Smith then asked each of the students to make a pinch pot out of clay, to get a feel for its texture and heft. First they made a ball, then added a hole, then pinched it open with fingers positioned “like a hand puppet,” as Smith said.
She added that looking at handmade objects was a good way to learn about pottery. “The other day, I did a classic pottery move,” Smith said. “I filled a pot with water, and then I turned it over to look at the feet, and water went everywhere.”
Next, she taught the students the art of wedging: aligning the clay particles and preparing it for the wheel. All the clay the class used was made in the Creative Arts Workshop by claymakers there. The students learned spiral wedging, in which the right hand presses the clay into the table, compressing it, and the left hand pulls it back towards the potter.

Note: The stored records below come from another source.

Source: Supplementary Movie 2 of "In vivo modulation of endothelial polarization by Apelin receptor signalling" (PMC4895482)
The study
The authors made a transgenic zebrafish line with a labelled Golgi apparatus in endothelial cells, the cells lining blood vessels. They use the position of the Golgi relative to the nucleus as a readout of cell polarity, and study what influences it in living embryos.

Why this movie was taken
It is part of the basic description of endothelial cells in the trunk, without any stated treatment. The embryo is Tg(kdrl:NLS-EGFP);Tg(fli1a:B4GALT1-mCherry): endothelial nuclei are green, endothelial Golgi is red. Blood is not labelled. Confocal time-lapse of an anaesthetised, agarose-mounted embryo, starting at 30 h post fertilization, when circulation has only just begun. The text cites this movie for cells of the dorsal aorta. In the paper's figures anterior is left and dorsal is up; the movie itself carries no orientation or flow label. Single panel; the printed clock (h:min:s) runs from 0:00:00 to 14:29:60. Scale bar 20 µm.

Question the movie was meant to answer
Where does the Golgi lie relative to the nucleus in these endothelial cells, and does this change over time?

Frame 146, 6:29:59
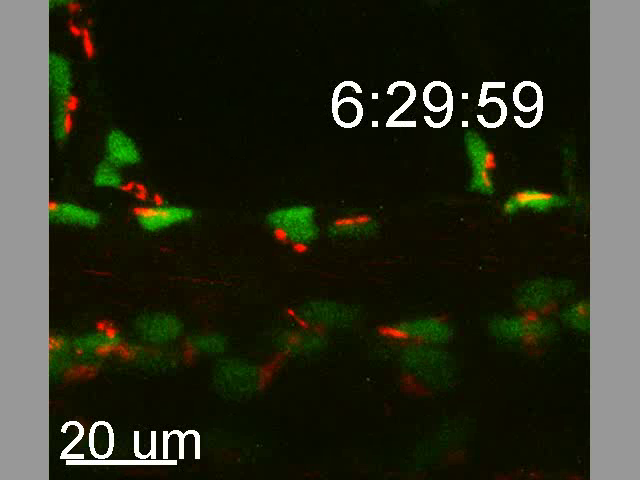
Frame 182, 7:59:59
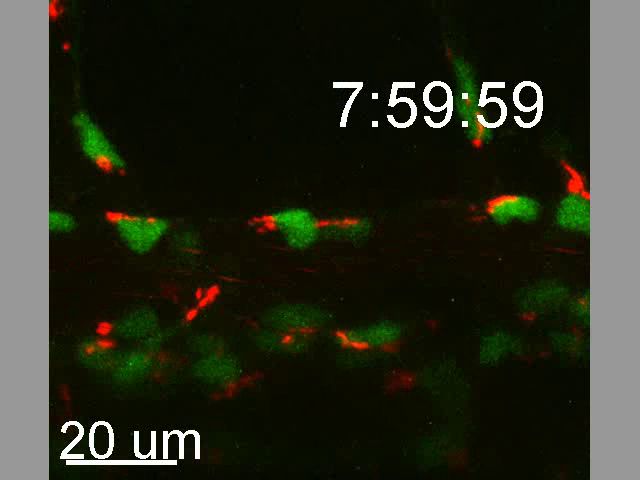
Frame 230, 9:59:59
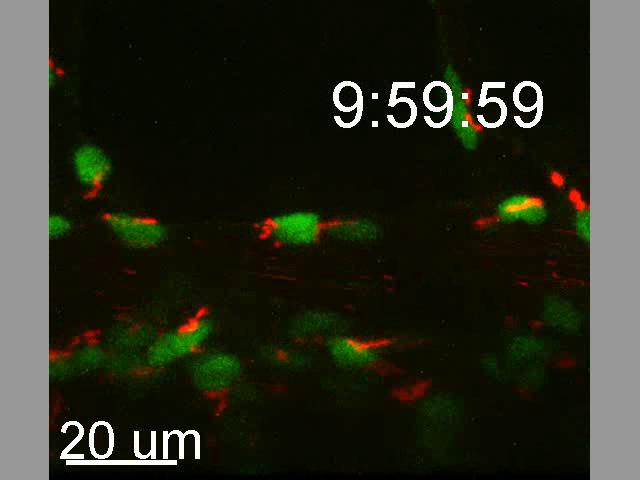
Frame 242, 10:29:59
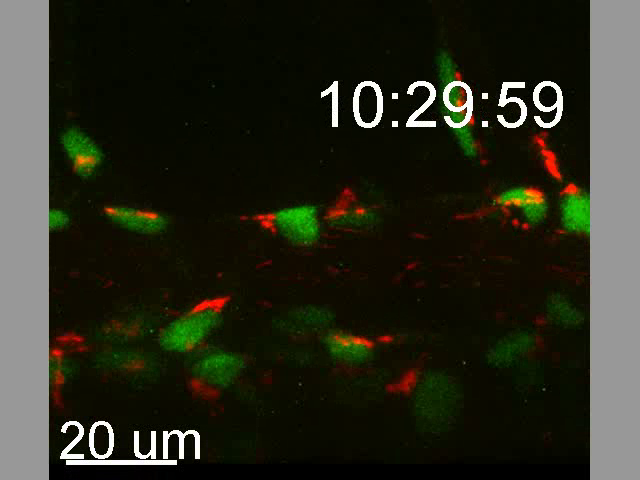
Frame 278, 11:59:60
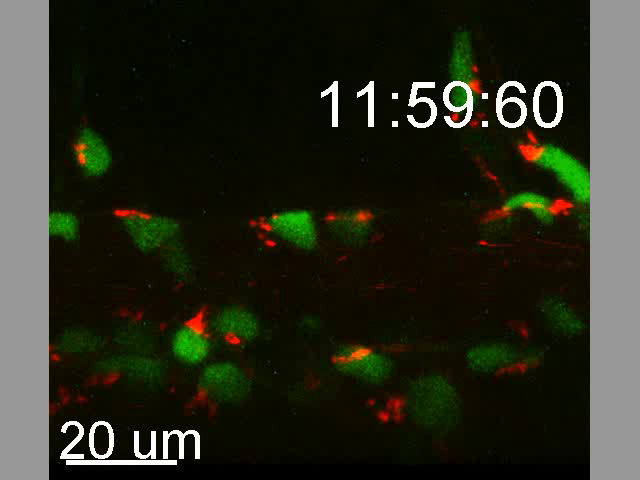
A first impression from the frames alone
One roof cell reverses its Golgi axis by way of the luminal side while the nucleus stays put, then holds it for about 7 h. Frames: the Golgi is posterior at 5:29:59, posterior-ventral at 5:59:59, ventral at 6:29:59, anterior at 6:59:59 and fully anterior by 7:29:59. It then stays anterior to 14:29:60 while neighbours spread or reverse theirs. The nucleus barely moves along the vessel. Inference: this looks like a switch into a latched state, rather than gradual alignment or a by-product of migration. In other arteries, upstream Golgi position under flow is known, but here flow direction is unmarked and adjacent cells do not follow.

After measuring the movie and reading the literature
Aorta cell flips its Golgi to face upstream
In one cell lining the top of a zebrafish embryo's main artery, the Golgi swings from the downstream to the upstream side of a stationary nucleus some hours after strong blood flow starts, which is the very cell and the very event the source paper shows in its Figure 2d.

The tests that would settle cause come first, because they cannot be run here: this movie does not show blood, flow was never stopped in this embryo, and there is one image per 30 min.

The reversal itself is real, in 1 of the 4 roof cells examined. The third cell's Golgi starts over the nucleus, lies 1.7 to 4.0 µm to the right at 1-6 h, passes beneath at 6 to 6.5 h, and lies 3.5 to 5.8 µm to the left at all 16 later points. The nucleus stays within 1.4 µm, so drift or nuclear movement does not make it. A swap between cells is unlikely because the intermediate positions touch the same nucleus.

The event is already published. Fig. 2b is this field and Fig. 2d is this cell at the same clock times, with flow drawn left to right, vigorous flow from 1:30, and the cell labelled polarized at 7:00. The text describes downstream-to-upstream movement and cites this movie. Fig. 2e pools such timings, and Fig. 2k and Supplementary Fig. 3f draw the route.

The first reader's interpretation is partly supported. The crossing takes about an hour after a posterior stay of about five, which is more abrupt than the text's 'gradually'. It is not carried by the nucleus. Neighbours indeed do not make the same reversal: cell 2 was never posterior, cell 4 stays over its nucleus, and the far-right cell moves from left to right and ends posterior. A roof cell in Movie 1 also stays posterior. These count against a uniform response to flow, and fit the paper's figure of 72.9% polarized at 48 hpf. Flow direction, however, is not unknown: Fig. 2d marks it.

The 'latched' part is untested. In Movie 4, with BDM, the upstream offset is lost in 3 of 3 cells within about 2.3 to 4.3 h, though red dims and the roof cell's late values rebound. The paper reports 86.4% depolarized after 12 h (Fig. 3t). Cultured cells, by contrast, keep polarity without shear, so a latch of some hours cannot be ruled out.

What is left is small: in one cell the Golgi goes round a still nucleus, where PMC3798183 proposes that drag moves the nucleus. No second secure case was found in 3 other movies. I judge this finding reported by its source.

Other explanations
1) Latch that no longer needs flow: the hold of at least 7.5 h is seen, but flow went on as far as known, so it is untested here. Against: with BDM, floor cell 1 went from -3.7 to -5.1 µm (0-3 h) to -0.5 to -1.7 (4.3-6.7 h), the roof cell from -3.0 to -5.6 (0-2 h) to -0.3 to -1.2 (2.3-4 h), and floor cell 2 from about -4 to -0.3 to -2.1 (2.7-4.3 h). Caveats: red dims strongly, and the roof cell reads -3.5 to -4.2 again at 4.3-5.0 h. That is 96 hpf under a drug, so a latch of some hours is not excluded. About 3%. 2) Golgi of another cell: about 2%; the 6.0 and 6.5 h positions touch this nucleus and no second bright nucleus arrives, and Fig. 2d renders it the same way; no 3D data here. 3) Drift, splicing, or nuclear movement: excluded by checks. 4) Random wandering: 16 of 16 later points are anterior, but the points are not independent and the far-right cell does wander, so it is not fully excluded; counted within the remaining few per cent. 5) By-product of migration: unlikely for this nucleus; whether the cell body moved is unseen, since membranes are unlabelled.

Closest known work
PMC4895482 (source, opened): the same cell, frames and direction. PMC3798183 (opened at matching passages): confluent cultured endothelium polarizes against flow and stays polarized for long intervals without shear; it attributes this to the nucleus being pushed downstream, while here the nucleus stays within 1.4 µm. Left as new: only that stillness and the hold after 7:30, in 1 cell. PMC4798962 and PMC7960671 (abstracts only): polarity against flow set by Wnt, flow level and VEGF; no single-cell route in the abstracts.

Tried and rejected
My first reading that neighbouring roof cells follow the same reversal was wrong and is withdrawn: crops of every time point show cell 2 was never posterior and the far-right cell ends posterior. Automatic tracking of the fourth and far-right cells is unreliable (merged or lost masks, overlapping Golgi). Including all nearby red contaminates the third cell with the fourth's Golgi, so both versions are given. No finer sampling exists. My first estimate that upstream Golgi is lost by about 3 h in Movie 4 was replaced by measurement: about 2.3 to 4.3 h, with late points noisy and floor cell 2 mistracked after about 6 h. Movies 1 and 3 were judged by eye only.

Smith then performed a demonstration of how to make a basic cylindrical pot. She made it look easy, but the students soon realized, when they sat at their own wheels, that it was anything but. Soon, they were facing skirts (too much clay at the base of the pot), mushroom tops (too much clay at the top of the pot), and other problems.

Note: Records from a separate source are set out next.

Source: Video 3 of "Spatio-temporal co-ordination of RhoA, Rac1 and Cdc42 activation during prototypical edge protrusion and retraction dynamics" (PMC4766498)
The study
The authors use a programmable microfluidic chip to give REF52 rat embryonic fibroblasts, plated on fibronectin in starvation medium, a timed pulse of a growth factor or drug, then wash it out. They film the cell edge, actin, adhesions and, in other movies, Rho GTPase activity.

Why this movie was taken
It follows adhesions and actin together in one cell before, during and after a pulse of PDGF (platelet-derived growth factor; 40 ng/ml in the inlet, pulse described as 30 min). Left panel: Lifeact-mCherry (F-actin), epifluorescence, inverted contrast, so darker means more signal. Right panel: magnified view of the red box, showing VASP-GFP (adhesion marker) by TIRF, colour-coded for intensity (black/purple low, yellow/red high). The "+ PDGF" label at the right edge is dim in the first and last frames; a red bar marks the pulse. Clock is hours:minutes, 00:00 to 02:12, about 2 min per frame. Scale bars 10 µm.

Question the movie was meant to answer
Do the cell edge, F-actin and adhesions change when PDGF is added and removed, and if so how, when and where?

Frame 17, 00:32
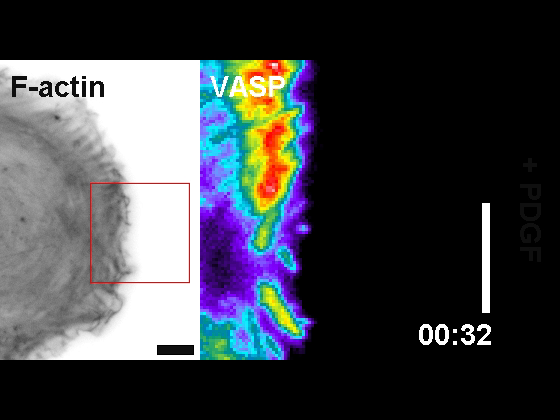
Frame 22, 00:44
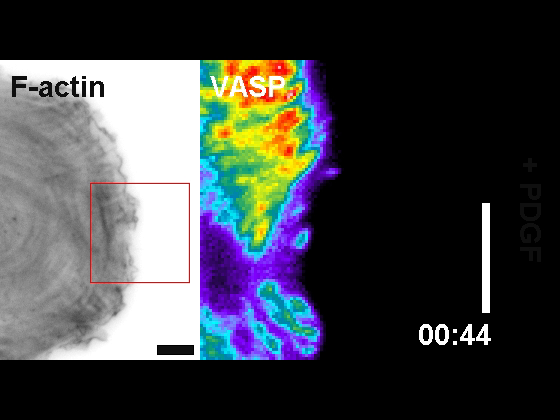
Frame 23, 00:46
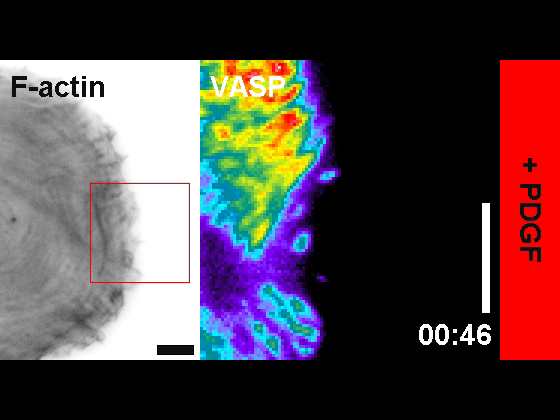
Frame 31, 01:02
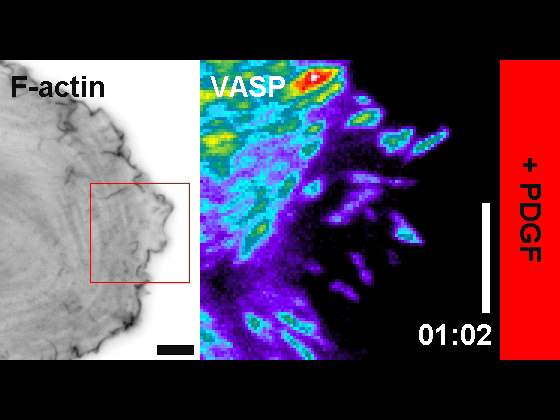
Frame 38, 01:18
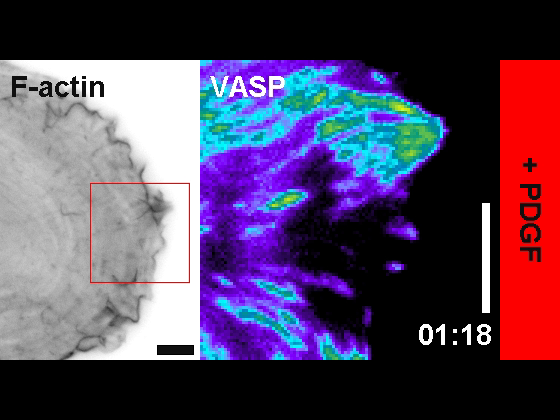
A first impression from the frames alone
Large old adhesions lose VASP in the first frame interval after PDGF, while small outer adhesions keep it. Seen: between 00:46 and 00:48 the fan falls from high to low-mid intensity. Over the same interval the small adhesion near the membrane and the small projection beside the fan hardly change, and the outer end of the lower adhesion becomes slightly brighter. The diffuse cytoplasm also dims, so part of the fall is general, but a uniform optical loss should have dimmed the small sites too. The loss comes before the clear edge advance at 00:50-00:56. Inference: the first step of the response may be selective release of VASP from mature, bundle-linked adhesions, freeing VASP or lowering their load before protrusion, rather than a consequence of protrusion. VASP leaving adhesions when myosin is inhibited is known from other work; selectivity by age or size within 2 min of PDGF is not explained by the background.

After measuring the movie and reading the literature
PDGF dimming follows position, not adhesion size
In the one cell filmed, the adhesion marker dims sharply within about two minutes of the growth factor, but how much it dims depends mainly on distance from the cell edge and includes areas almost without adhesions, so the movie does not show that large old adhesions lose it first.

The deciding controls do not exist in this paper: no second adhesion marker or membrane reference under PDGF alone, no mock medium switch in TIRF, and one PDGF cell with VASP. Adhesion age was not measured. Within those limits, the first reader's dimming is real but the selective reading is not supported.

In the first interval after PDGF the VASP fan loses about 30%. Of five outer sites, two hold or brighten and three fall by 12% or more. The dot that held at 82 is down to 50 one frame later.

The comparison confounds size with position. The zone almost without adhesions loses proportionally most, about half, though a clipped floor may exaggerate this. Retention falls from about 1.0 near the edge to 0.65-0.70 beyond five micrometres. At 3.5-5 um dim and bright pixels keep the same fraction. In 51 adhesions size has no effect and the contrast effect spans zero. One old adhesion dims at its inner end and brightens at its outer end.

Some measurements lean the other way. Beyond 4 um, bright adhesions keep 0.66 against 0.82 for dim ones, and large ones 0.69 against 0.83. By frame 29, when the edge is advancing, contrast does predict loss. Distance is not significant per adhesion after background subtraction (all). As a positive control, the same method finds contrast-dependent, but not size-dependent, loss in one Y-27632 cell.

The cause of the graded fall is untested. A focus or cell-height change around the two-minute pressure step is possible: two later drops with the same distance profile reversed in the next frame. But only four of nine other drops match, no matching drop precedes PDGF, and eleven ordinary steps also match, so I no longer call it an artefact. A graded biological relaxation fits about as well: the fall does not rebound, actin fades too, and ruffles are present in the same frame. The fall therefore cannot be placed before the protrusive response.

The paper reports a general VASP decrease on PDGF (six cells) and prints this cell at 00:48, without sorting adhesions by size, age or position. Its summary scheme keeps some interior focal adhesions during PDGF protrusion. The nearest other work I read shows VASP leaving relaxed adhesions early with Y-27632 and VASP behaviour varying with edge distance at steady state. What is left as new is a position-graded fall in one cell, with its mechanism unknown.

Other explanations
1. Selective release from large, old adhesions in the first 2 min: about 10%. For: fan falls while 2 of 5 outer sites hold; beyond 4 um bright keep 0.66 against 0.82 and large 0.69 against 0.83; by frame 29 bright adhesions have lost more. Against: no size effect and a contrast interval spanning zero at 23->24, positive brightness slope at fixed distance, dark zone falls most, the old lower adhesion splits by position. Positive control: in Y-27632 (1 cell, 49 adhesions) the same measurement finds contrast-dependent loss, -0.33 [-0.42, -0.23], but no size effect there either (0.03 [-0.05, 0.12]).

2. Within the position-graded reading, graded biological relaxation or optical height/focus change: about 35% each, not separable here.

3. Delayed selectivity: bright adhesions lose more over about 12 min (frame 29), not in the first frame. About 15%. For: contrast -0.31 at frame 29. Against: protrusion is under way by then, and regression to the mean is uncontrolled.

4. Uniform illumination change, bleaching or display change alone: about 3%; the change is not uniform and some edge sites brighten.

The first-frame readings 1, 2 and 4 and a remainder are alternatives; 3 can coexist with 2.

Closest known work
Nearest: PMC4766498 (source, opened): same cell, general VASP loss on PDGF.
PMC3767655 (passages opened): Y-27632 in HeLa JW; VASP and zyxin leave first (tau 7-8 min), peripheral and central adhesions analysed separately. Same: early VASP loss on relaxation. Differs: drug, not PDGF; slower.
PMC6639384 (passages opened): VASP and zyxin more dynamic with larger bound fractions near the edge. Same: position matters. Differs: steady-state, no stimulus.
PMC3459943 (passages opened): EGF in MKN1 cells; central zyxin adhesions disassemble as peripheral ones form. Differs: EGF, zyxin, no 2 min timing found.
PMC3726642, PMC12386929: search abstracts only.
Left as new: only the position-graded shape of the first-frame fall in 1 cell, cause unknown; not a claim of size selectivity.

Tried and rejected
My earlier label 'artefact' is withdrawn: a check of all 63 transitions shows the matching profile is not specific. The earlier r values came from a few drops chosen by eye; a check replaces them. The first per-adhesion regression was contaminated by timestamp and scale-bar pixels and is replaced by a check. Rejected: lateral drift and actin blur, duplicate frames, additive offset over the fan. Actin and TIRF do not share a frame-to-frame gain (correlation -0.05 before and -0.29 after PDGF). Washout is no clean mock switch: VASP +8, -24, +16%; actin log change -0.20 then +0.13.

“I always feel like pottery is like when you see Bob Ross on TV, and he’s painting a pretty little picture,” Smith said. “And then you try it and it’s actually really hard.”
“It’s abstract,” joked Savitt, looking down at her lopsided first attempt at a pot.

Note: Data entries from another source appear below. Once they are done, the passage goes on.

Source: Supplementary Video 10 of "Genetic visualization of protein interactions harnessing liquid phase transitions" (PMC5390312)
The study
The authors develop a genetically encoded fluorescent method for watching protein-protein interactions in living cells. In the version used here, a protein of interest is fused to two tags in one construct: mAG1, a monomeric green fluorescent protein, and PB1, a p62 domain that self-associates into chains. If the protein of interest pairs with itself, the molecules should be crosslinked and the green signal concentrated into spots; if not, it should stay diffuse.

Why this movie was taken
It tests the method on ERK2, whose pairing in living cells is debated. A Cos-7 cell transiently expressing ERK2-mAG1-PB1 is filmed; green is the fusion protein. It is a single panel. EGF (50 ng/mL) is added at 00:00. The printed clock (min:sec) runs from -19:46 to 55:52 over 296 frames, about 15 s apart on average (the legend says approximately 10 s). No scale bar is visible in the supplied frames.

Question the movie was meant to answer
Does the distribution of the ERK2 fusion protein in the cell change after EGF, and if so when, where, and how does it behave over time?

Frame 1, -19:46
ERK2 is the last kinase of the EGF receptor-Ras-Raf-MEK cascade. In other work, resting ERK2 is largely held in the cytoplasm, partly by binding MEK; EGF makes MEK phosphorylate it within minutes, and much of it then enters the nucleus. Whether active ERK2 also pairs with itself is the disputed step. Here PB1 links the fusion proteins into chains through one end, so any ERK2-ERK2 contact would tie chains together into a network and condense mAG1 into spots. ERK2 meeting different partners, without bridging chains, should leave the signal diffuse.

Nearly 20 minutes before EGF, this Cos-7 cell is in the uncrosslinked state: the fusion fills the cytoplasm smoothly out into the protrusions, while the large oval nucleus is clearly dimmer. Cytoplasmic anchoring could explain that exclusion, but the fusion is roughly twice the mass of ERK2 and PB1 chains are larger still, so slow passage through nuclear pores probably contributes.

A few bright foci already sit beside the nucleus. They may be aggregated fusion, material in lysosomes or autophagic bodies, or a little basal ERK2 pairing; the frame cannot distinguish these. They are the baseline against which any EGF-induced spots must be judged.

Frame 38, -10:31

Savitt had done pottery before, but not for roughly a decade, and never wheel pottery. “I thought I’d try it out. I needed a creative outlet,” she said. “It’s a good chance to laugh at mistakes.”
“I’ve been wanting to take this class for years,” said fellow beginner Niki Katsara. “I like how messy it is, how bad I am at it, how you only work with your haptic emotions and you don’t know how it’ll work out.”
Roland Coffey and Joseph DiMaggio had taken a pottery class with Smith before, and both decided to return for more practice. “Since this class is primarily about centering clay, I wanted an opportunity for more time at the wheel,” said Coffey.
“I work what feels like a really high pressure job, and while I’m here I can forget and just think about clay,” added DiMaggio. “There’s still so much to learn.”
Katy Wilson agreed that pottery could be therapeutic. “I decided to come because I feel I have a hard time switching off,” she said. Instead of scrolling endlessly through her phone, she wanted to do something productive. “I wanted to make an intentional effort to step outside and do something different,” she said.
“It’s kinda fun making mistakes and trying to solve them,” Wilson added.
Smith referenced the children’s cartoon The Magic Schoolbus, in which a character says to “make mistakes and get messy.” “That’s pottery in a nutshell,” she explained.
Wilson’s friend Hunter Sun accompanied her to the class. “I had no idea about this. I was signed up for this, but I’m rolling with the punches,” he said. “It’s different. It’s different to anything else creative you do. With drawing you can erase and restart, but what happened with this one” — he gestured to the lump of clay on his wheel — “It got lopsided and I’m just trying to work with it.”
“We’re not striving for perfection,” Smith told her students. “If you want perfection, you’d go to Crate and Barrel or something. It’s about the process.” Clay is a medium that encourages failure, because the wrong shape can be folded back into a block, and the potter can start again. It’s a learning process, and for the students at Creative Arts Workshop, learning was half the fun. Whether they came away from their first class with a bowl or a lump of clay, they had learned that the journey is worth more than the destination, and using your own two hands to create something new is its own reward.